Privacy Policy

This Privacy Policy explains how NavviPal Inc. ("NavviPal", "we", "us") collects, uses, and protects personal data when you use our website at www.navvipal.com and our platform and professional services (together, the "Services").

NavviPal provides corporate services, including company formation, registered address, local director, company secretary, and accounting and tax support, across Brazil, Mexico, Colombia, Chile, Peru, Argentina, Costa Rica, Panama, and Ecuador.

For the purposes of applicable data-protection law, NavviPal acts as a data controller for personal data we collect about website visitors and account users, and as a data processor for personal data we handle on behalf of business clients in delivering the Services. Where we act as processor, our handling is governed by our Data Processing Agreement.

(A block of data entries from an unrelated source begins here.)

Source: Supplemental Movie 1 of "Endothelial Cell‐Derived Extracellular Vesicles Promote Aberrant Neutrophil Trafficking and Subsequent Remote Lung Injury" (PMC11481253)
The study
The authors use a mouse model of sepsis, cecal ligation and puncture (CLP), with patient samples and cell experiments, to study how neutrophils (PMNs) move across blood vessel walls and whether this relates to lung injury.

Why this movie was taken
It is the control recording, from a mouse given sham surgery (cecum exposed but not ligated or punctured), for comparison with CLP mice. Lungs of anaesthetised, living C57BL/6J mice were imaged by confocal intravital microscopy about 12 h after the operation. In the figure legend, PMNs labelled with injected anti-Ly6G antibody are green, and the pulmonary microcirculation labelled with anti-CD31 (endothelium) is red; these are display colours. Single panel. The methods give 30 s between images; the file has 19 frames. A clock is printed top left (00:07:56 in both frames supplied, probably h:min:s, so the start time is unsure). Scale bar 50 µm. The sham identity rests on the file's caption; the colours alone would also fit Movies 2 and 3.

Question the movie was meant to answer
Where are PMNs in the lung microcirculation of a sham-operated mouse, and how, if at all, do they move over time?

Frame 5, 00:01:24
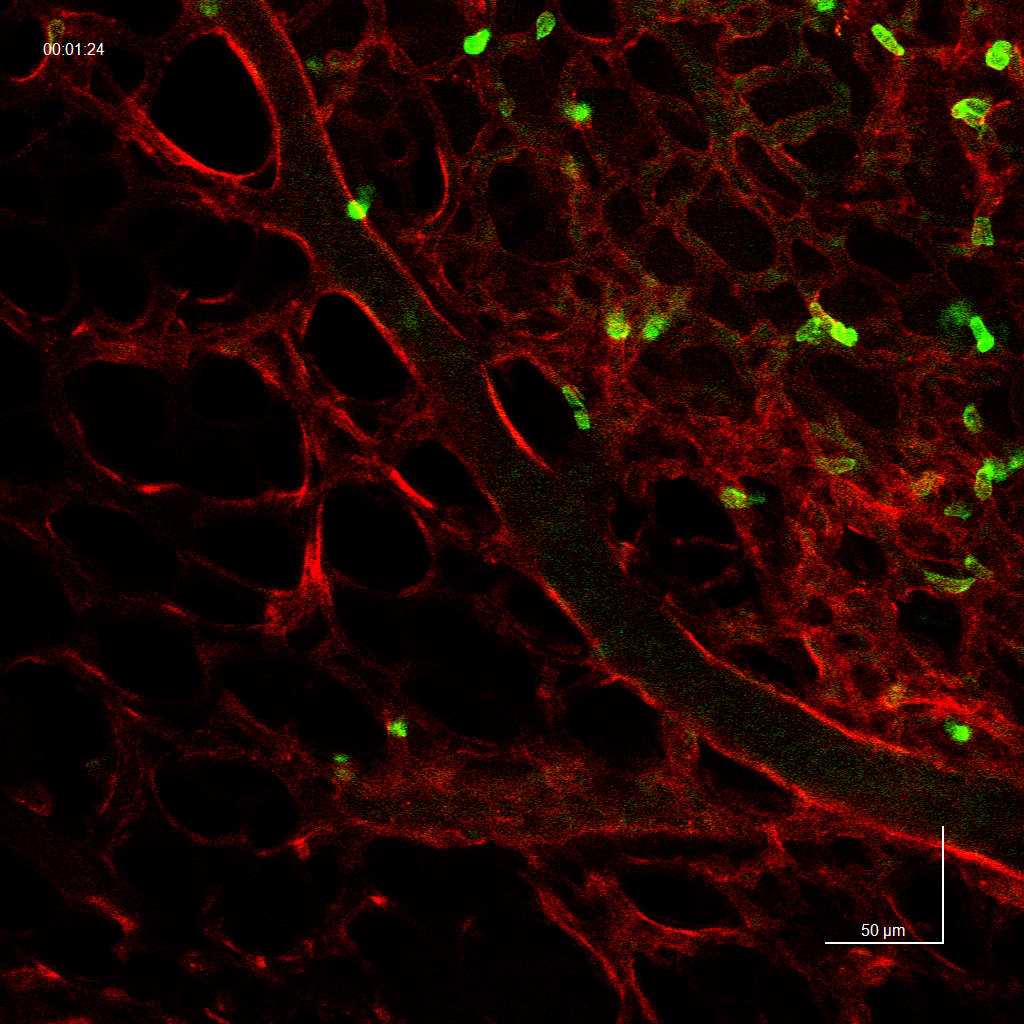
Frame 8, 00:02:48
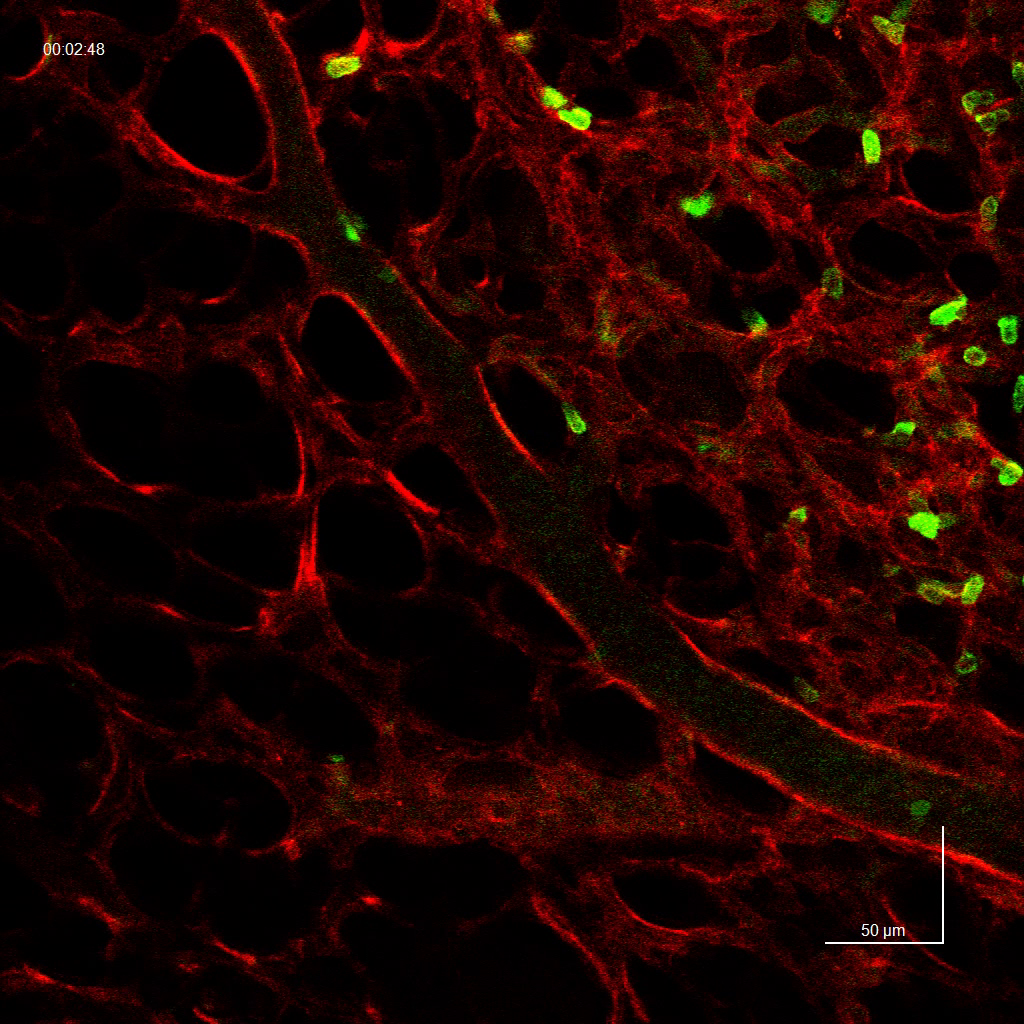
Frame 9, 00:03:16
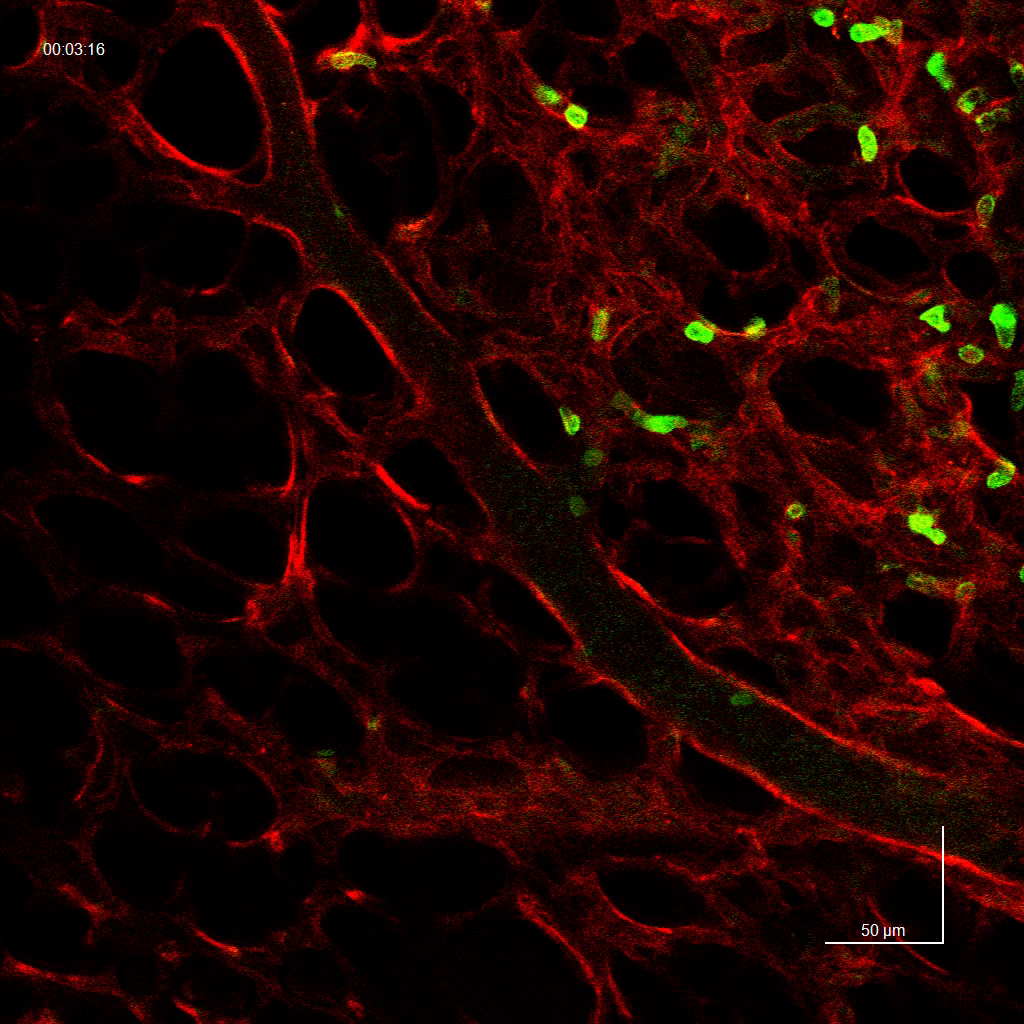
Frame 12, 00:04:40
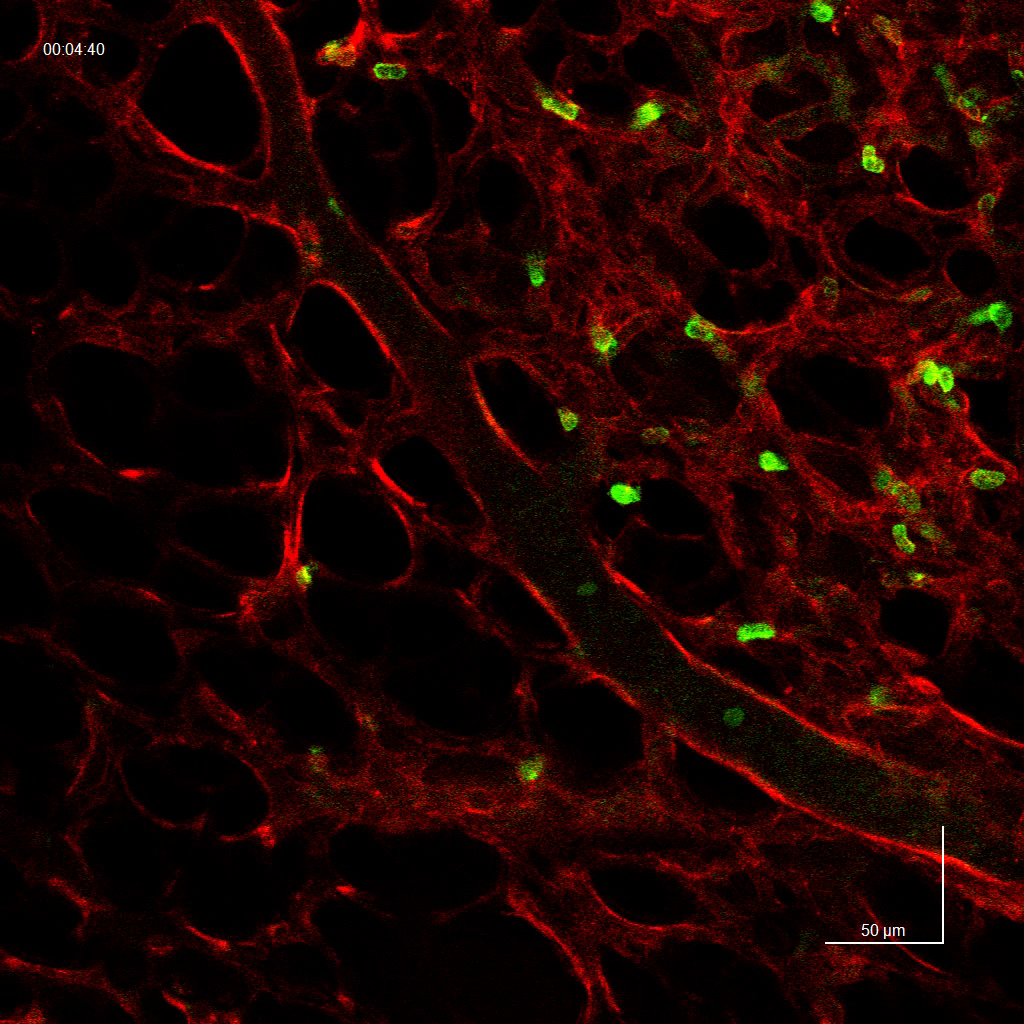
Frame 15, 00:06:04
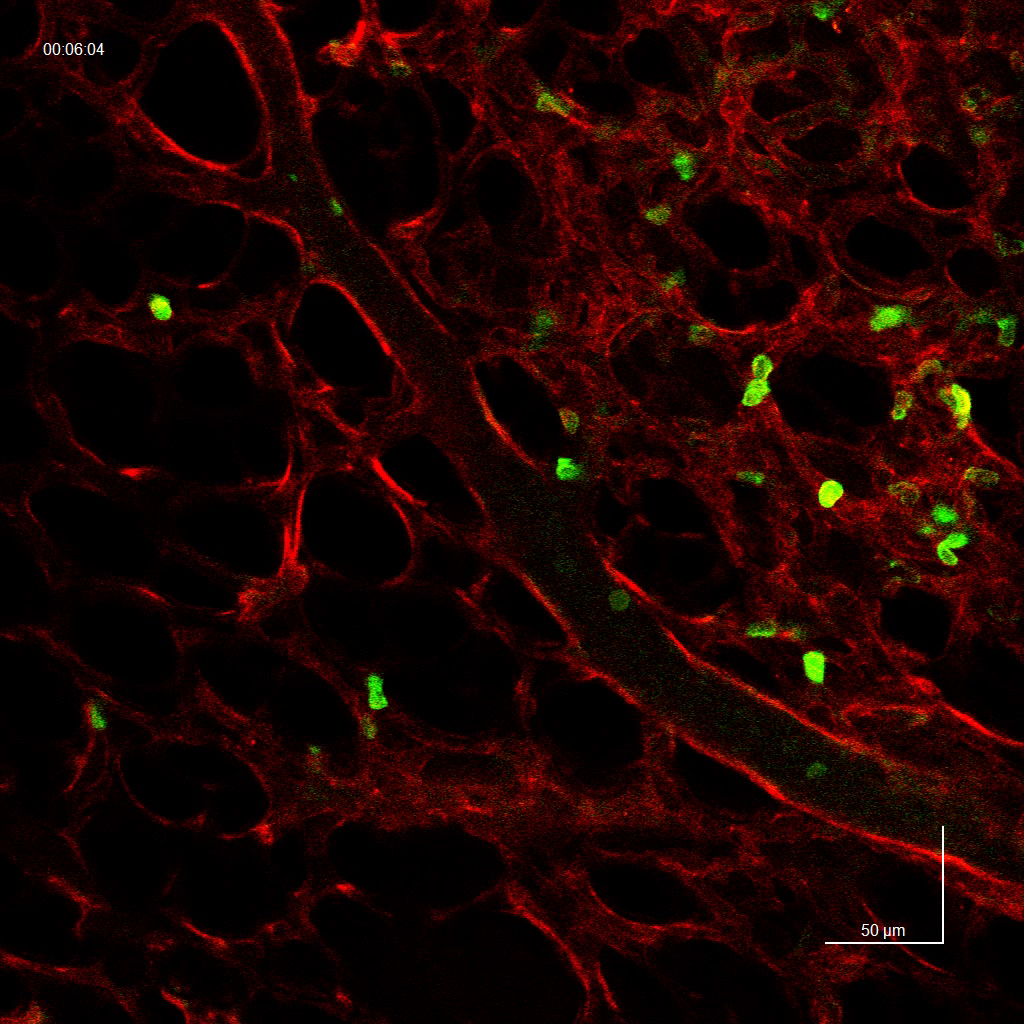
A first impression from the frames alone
A small patch of large-vessel wall keeps catching PMNs, before and after a Ly6G-positive speck is left there. Seen: a PMN appears at this wall patch at 00:00:56 and holds until about 00:02:48. A speck remains from 00:03:16, a bright round PMN sits there for one image at 00:04:12, a blurred cluster lies beside it at 00:05:08, and the signal is brighter and longer again at 00:06:32 before it is gone. Inference: this may be a locally adhesive patch, or the fragment left by the first PMN may help capture the next ones. Established: crawling or detaching neutrophils can leave membrane fragments or tethers on endothelium. The notes treat the speck as a remnant; its possible role as a landing site in a sham animal is not explained. One cell moving in and out of the optical plane would also fit.

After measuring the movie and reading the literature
Neutrophil signal lingers at one vessel-wall spot
In a control mouse lung, one spot on a large vessel's wall carried neutrophil signal in 13 images in a row, with one clear brief brightening that may be a second neutrophil, but the movie cannot show that the spot, or any fragment left on it, captures neutrophils.

What cannot be tested comes first. With one movie, one focal plane and an image every 28 s, I cannot tell a mostly out-of-focus neutrophil from a fragment, nor compare landings at specks with landings on bare wall.

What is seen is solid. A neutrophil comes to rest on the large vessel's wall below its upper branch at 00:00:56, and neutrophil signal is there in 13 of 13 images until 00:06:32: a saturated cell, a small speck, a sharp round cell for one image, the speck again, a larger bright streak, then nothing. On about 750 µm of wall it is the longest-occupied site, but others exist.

Our registered address is 1111B South Governors Avenue, Apartment, Dover, DE 19904, United States. Where required, our data protection contact is [email protected].

We collect the following categories of personal data:

Some service data may include information about third parties, for example, individuals you nominate as directors or signatories. You are responsible for ensuring you have a lawful basis to share that information with us.

• To create and manage your account and organisation, and to apply role-based access controls
• To deliver the Services, including company formation, registered address, filings, and accounting and tax support
• To communicate with you about your account, tasks, deadlines, and support requests
• To process billing and payments
• To improve, secure, and operate the Services and prevent fraud or misuse
• To comply with legal, regulatory, and anti-money-laundering / know-your-customer (KYC) obligations
• To send marketing communications where you have consented or where otherwise permitted by law. You can opt out at any time.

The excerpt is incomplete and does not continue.